DIRECTIONS –
From the line with "The authors draw" through the line with "Why this movie was taken", inclusive, return each line of the data below exactly and leave the rest out.

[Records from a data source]
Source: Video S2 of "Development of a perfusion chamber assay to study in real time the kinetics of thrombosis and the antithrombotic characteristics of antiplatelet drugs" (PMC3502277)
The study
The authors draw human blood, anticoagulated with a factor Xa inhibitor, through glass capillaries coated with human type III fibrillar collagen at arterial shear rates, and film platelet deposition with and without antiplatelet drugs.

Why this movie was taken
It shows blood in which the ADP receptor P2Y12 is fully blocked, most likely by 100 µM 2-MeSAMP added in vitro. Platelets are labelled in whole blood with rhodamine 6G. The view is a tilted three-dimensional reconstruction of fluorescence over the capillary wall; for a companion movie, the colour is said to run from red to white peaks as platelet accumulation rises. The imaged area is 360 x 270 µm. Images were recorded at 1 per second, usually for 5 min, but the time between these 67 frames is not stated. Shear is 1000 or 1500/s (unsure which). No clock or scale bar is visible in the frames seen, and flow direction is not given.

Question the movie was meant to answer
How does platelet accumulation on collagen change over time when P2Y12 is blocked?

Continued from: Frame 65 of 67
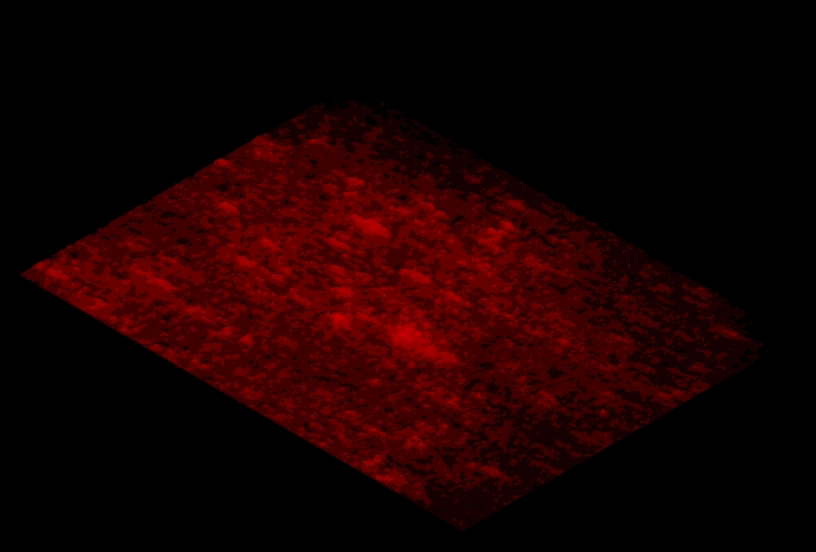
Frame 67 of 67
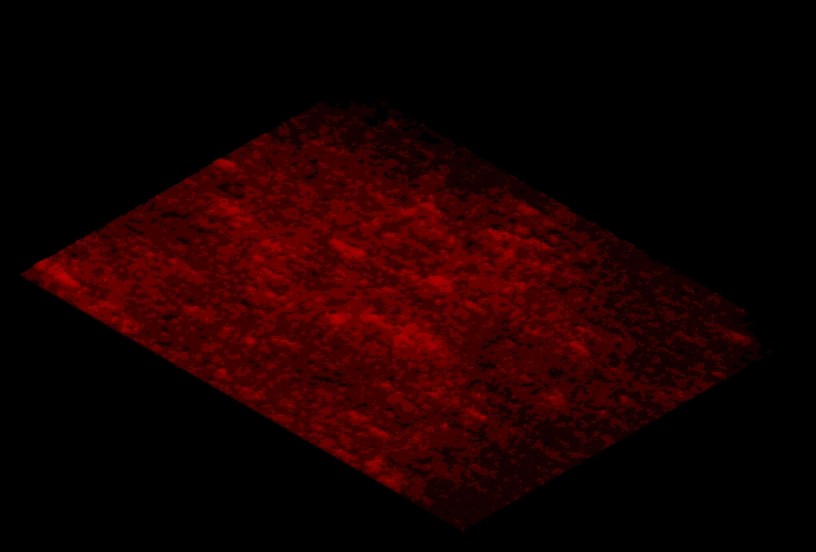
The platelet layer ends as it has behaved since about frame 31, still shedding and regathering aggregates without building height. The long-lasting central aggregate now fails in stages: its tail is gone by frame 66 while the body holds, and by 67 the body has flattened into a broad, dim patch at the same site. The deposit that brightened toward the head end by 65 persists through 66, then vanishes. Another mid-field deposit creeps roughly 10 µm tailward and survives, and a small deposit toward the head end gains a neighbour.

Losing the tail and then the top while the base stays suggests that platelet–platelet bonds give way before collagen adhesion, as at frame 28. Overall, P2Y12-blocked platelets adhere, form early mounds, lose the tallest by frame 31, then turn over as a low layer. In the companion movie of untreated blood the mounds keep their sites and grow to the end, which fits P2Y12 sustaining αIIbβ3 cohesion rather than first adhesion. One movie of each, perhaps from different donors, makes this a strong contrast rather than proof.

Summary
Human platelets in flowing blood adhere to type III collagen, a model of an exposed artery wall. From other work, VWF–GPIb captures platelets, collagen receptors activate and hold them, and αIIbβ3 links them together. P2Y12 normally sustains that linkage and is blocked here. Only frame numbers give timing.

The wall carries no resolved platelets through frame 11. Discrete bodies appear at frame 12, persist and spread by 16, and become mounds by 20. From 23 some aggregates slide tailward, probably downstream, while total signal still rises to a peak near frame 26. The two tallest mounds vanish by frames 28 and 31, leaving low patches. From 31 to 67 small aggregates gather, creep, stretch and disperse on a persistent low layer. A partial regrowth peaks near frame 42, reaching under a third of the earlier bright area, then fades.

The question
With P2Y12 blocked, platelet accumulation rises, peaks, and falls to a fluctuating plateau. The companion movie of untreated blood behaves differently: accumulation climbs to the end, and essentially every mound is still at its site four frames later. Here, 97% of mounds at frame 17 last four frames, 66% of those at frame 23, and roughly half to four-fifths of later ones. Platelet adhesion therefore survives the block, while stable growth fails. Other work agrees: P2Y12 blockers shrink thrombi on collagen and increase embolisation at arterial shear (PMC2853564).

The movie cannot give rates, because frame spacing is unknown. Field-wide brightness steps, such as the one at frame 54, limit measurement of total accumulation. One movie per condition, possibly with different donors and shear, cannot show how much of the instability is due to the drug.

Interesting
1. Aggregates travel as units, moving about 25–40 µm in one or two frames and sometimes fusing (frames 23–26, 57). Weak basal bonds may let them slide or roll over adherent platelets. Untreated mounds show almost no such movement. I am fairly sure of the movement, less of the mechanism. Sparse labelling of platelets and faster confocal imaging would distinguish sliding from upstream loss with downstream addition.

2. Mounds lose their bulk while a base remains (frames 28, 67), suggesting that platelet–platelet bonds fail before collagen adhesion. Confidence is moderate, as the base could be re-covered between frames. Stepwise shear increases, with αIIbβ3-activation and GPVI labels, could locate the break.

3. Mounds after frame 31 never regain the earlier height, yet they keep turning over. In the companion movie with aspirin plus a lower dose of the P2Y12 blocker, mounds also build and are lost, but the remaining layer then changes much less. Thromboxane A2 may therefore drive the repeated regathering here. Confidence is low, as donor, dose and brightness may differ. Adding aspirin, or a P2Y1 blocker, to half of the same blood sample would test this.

OUTPUT BELOW –
The authors draw human blood, anticoagulated with a factor Xa inhibitor, through glass capillaries coated with human type III fibrillar collagen at arterial shear rates, and film platelet deposition with and without antiplatelet drugs.

Why this movie was taken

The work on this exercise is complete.